About The Author

Katie Salidas is a USA Today bestselling author and RONE award winner known for her unique genre-blending style.

Since 2010 she's penned five bestselling book series: the Immortalis, Olde Town Pack, Little Werewolf, Chronicles of the Uprising, and the all-new Agents of A.S.S.E.T. series. As her not-so-secret alter ego, Rozlyn Sparks, she is a USA Today bestselling author of romance with a naughty side.

In her spare time Katie also produces and hosts a YouTube talk show; Spilling Ink. She also has a regular column on First Comics News where she explores writing from a nerdy perspective.

CAPTCHA, Oh how I hate you!!

Careful now, this could be a long rant!

A CAPTCHA is a program that protects websites against bots by generating and grading tests that humans can pass but current computer programs cannot. For example, humans can read distorted text as the one shown below, but current computer programs can't:



It started as a way to prevent spam, and it does help separate man from machine.


Copied from the CAPTCHA website


CAPTCHAs have several applications for practical security, including (but not limited to):

  • Protecting Website Registration. Several companies (Yahoo!, Microsoft, etc.) offer free email services. Up until a few years ago, most of these services suffered from a specific type of attack: "bots" that would sign up for thousands of email accounts every minute. The solution to this problem was to use CAPTCHAs to ensure that only humans obtain free accounts. In general, free services should be protected with a CAPTCHA in order to prevent abuse by automated scripts.
  • Protecting Email Addresses From Scrapers. Spammers crawl the Web in search of email addresses posted in clear text. CAPTCHAs provide an effective mechanism to hide your email address from Web scrapers. The idea is to require users to solve a CAPTCHA before showing your email address. A free and secure implementation that uses CAPTCHAs to obfuscate an email address can be found at reCAPTCHA MailHide.
  • Preventing Dictionary Attacks. CAPTCHAs can also be used to prevent dictionary attacks in password systems. The idea is simple: prevent a computer from being able to iterate through the entire space of passwords by requiring it to solve a CAPTCHA after a certain number of unsuccessful logins. This is better than the classic approach of locking an account after a sequence of unsuccessful logins, since doing so allows an attacker to lock accounts at will.
  • Search Engine Bots. It is sometimes desirable to keep webpages unindexed to prevent others from finding them easily. There is an html tag to prevent search engine bots from reading web pages. The tag, however, doesn't guarantee that bots won't read a web page; it only serves to say "no bots, please." Search engine bots, since they usually belong to large companies, respect web pages that don't want to allow them in. However, in order to truly guarantee that bots won't enter a web site, CAPTCHAs are needed.


Ok, yeah I get it, CAPTCHA can be very useful. But for those of us who practically live online, having to fill out hundreds of these on a daily basis is a HUGE annoyance. Especially when they look like this.

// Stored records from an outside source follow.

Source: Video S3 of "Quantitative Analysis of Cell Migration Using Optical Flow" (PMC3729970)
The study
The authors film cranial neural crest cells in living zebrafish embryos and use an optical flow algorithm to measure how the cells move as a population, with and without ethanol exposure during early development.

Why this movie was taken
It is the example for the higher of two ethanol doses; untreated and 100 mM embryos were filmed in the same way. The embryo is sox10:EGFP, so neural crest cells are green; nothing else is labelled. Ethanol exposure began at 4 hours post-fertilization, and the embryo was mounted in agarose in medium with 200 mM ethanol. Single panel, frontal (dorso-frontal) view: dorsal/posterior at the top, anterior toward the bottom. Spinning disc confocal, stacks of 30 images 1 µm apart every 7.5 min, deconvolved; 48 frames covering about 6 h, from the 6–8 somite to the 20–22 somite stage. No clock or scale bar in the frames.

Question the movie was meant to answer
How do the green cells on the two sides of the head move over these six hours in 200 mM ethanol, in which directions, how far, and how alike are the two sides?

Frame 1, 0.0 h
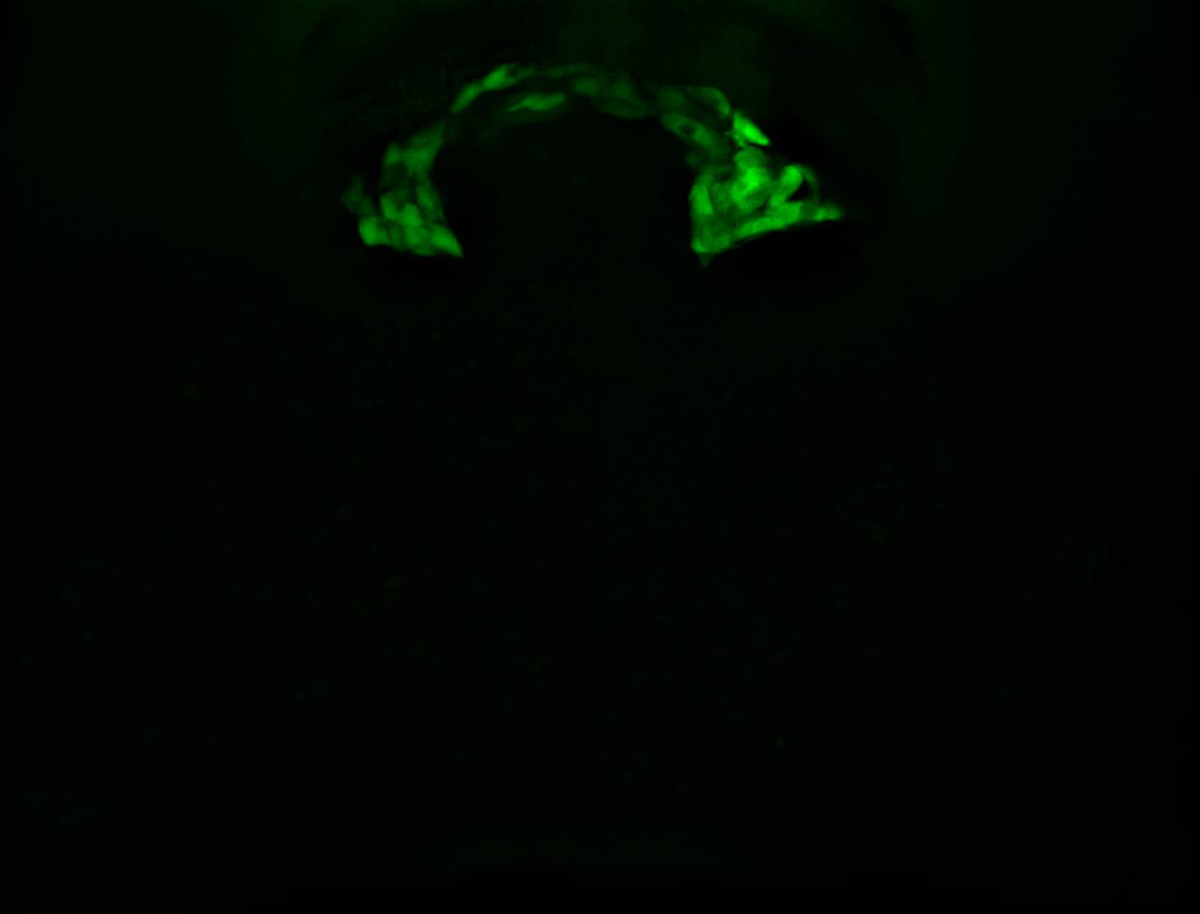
Cranial neural crest cells form at the border of the neural plate, leave the dorsal neural tube by epithelial-to-mesenchymal transition, and crawl on protrusions around the brain and eyes to build much of the facial skeleton, along with pigment cells, glia and some sensory neurons. In zebrafish generally, contact between cells and local guidance cues keep them in streams, and the anterior ones pass around the optic vesicles toward the front of the head. EGFP reports sox10 promoter activity, so the brain and eyes are present but unseen. The experiment asks whether ethanol, present since 4 hours post-fertilization, alters the direction, extent or left-right matching of this movement. It may act on survival, cytoskeleton or guidance signals, which this label cannot separate.

At the start, the crest is a continuous arch: a thin, sparse bridge of elongated cells across the dorsal midline joins two denser lateral groups. Neither group has entered the anterior territory; both end in abrupt fronts, probably against the unlabelled optic vesicles. The sides already differ. The group on the embryo's left (if the image is not mirrored) is broader and brighter, with cells stretched along its front, while its partner is narrower. Slight tilt in mounting could contribute, so ethanol cannot yet be blamed.

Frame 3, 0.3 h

Seriously? Can you read what that says? Does it say anything at all? How is anyone expected to pass this little "test?"

How about this one?




This CAPTCHA crap is getting out of hand. But this rant isn't just me screaming about how much I hate CAPTCHA, or the fact that I can't translate about half of the ones I come across. No, dear reader, I do have an ulterior motive for posting this. 

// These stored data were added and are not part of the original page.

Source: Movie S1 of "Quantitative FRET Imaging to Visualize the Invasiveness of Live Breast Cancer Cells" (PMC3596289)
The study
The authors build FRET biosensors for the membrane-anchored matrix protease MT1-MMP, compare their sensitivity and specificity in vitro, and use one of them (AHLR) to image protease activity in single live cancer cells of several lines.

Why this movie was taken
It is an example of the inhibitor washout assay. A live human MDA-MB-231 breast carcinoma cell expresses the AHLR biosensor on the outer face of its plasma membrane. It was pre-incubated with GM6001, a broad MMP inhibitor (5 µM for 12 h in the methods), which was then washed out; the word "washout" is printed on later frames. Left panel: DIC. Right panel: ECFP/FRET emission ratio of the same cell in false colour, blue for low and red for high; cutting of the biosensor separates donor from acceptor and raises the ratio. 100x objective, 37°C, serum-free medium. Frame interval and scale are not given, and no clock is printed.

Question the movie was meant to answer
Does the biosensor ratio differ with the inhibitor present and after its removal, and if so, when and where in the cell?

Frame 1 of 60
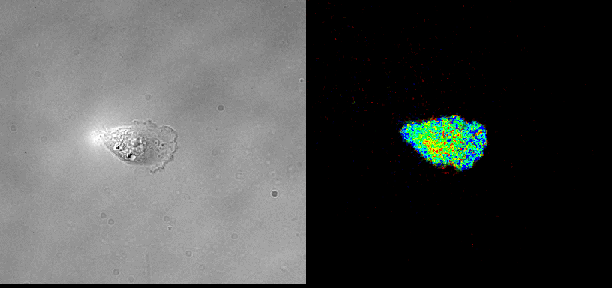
This is a single MDA-MB-231 breast carcinoma cell, an invasive type that carries the protease MT1-MMP in its plasma membrane. The enzyme's zinc-dependent catalytic domain faces outward. In other work, it cuts collagen and activates pro-MMP-2, and cells internalize it by endocytosis and recycle it through endosomes (PMC6599030). The AHLR biosensor sits on the same outer face as a substrate: while intact, its donor passes energy to the acceptor, and cutting separates them and raises the ECFP/FRET ratio. Because a cut is irreversible, the ratio reflects the balance between cleavage and delivery of fresh sensor. GM6001 binds the catalytic zinc reversibly, so intact sensor should build up during pre-incubation and washout should free the protease to cut it.

No washout label is printed yet, so the inhibitor is presumably still present. The ratio is mostly low to intermediate, as expected if most sensor is uncut. The cell is already polarized, with a tapered end, a granular, vesicle-rich body and a broad, thin lamella with a ruffled edge, so blocking MMPs has not abolished protrusion. The ratio is lowest in the two thin regions, the lamella and the tail tip, and higher over the body. That might reflect residual cleavage, but internal sensor or autofluorescence in the thicker body could also contribute. This is the baseline for later comparison.

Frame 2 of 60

Blogger by default enables CAPTCHA on every comment. It's an annoyance and will make readers, who would normally leave a comment on your blog, turn away in frustration. 

You don't need to have this enabled and it's really easy to remove. 

I can already hear the moaning. "But what about spammers?" 

I've had CAPTCHA disabled on my blog for a while now. Do I get a ton of spammers? Not really. And thanks to Blogger's semi-new "Anti-Spam feature", they have all but disappeared from my view. 
 
If you're really that worried about it, turn on comment moderation. That way you have 100% control over what shows up under your post. 
 
For my peace of mind, I use semi-moderation. Any comment on a post older than 10 days is moderated. Oddly enough, those were the post that would get spammed. Guess spammers think we wouldn't pay attention to what's been posted in the past. But again, thanks to Blogger's Anti-Spam feature, those are now caught even before I can moderate them. Muahahahaha. <--- my evil laugh. 

So, how do you disable the CAPTCHA? 
 
Simple. Go to "Settings" on your Blogger Dashboard and click on the link for "Comments." 
Scroll down the page until you see, "Show word verification for comments?" 
Now click No!
 
Then save your settings. Simple as that. 
Now your blog will be that much more user friendly.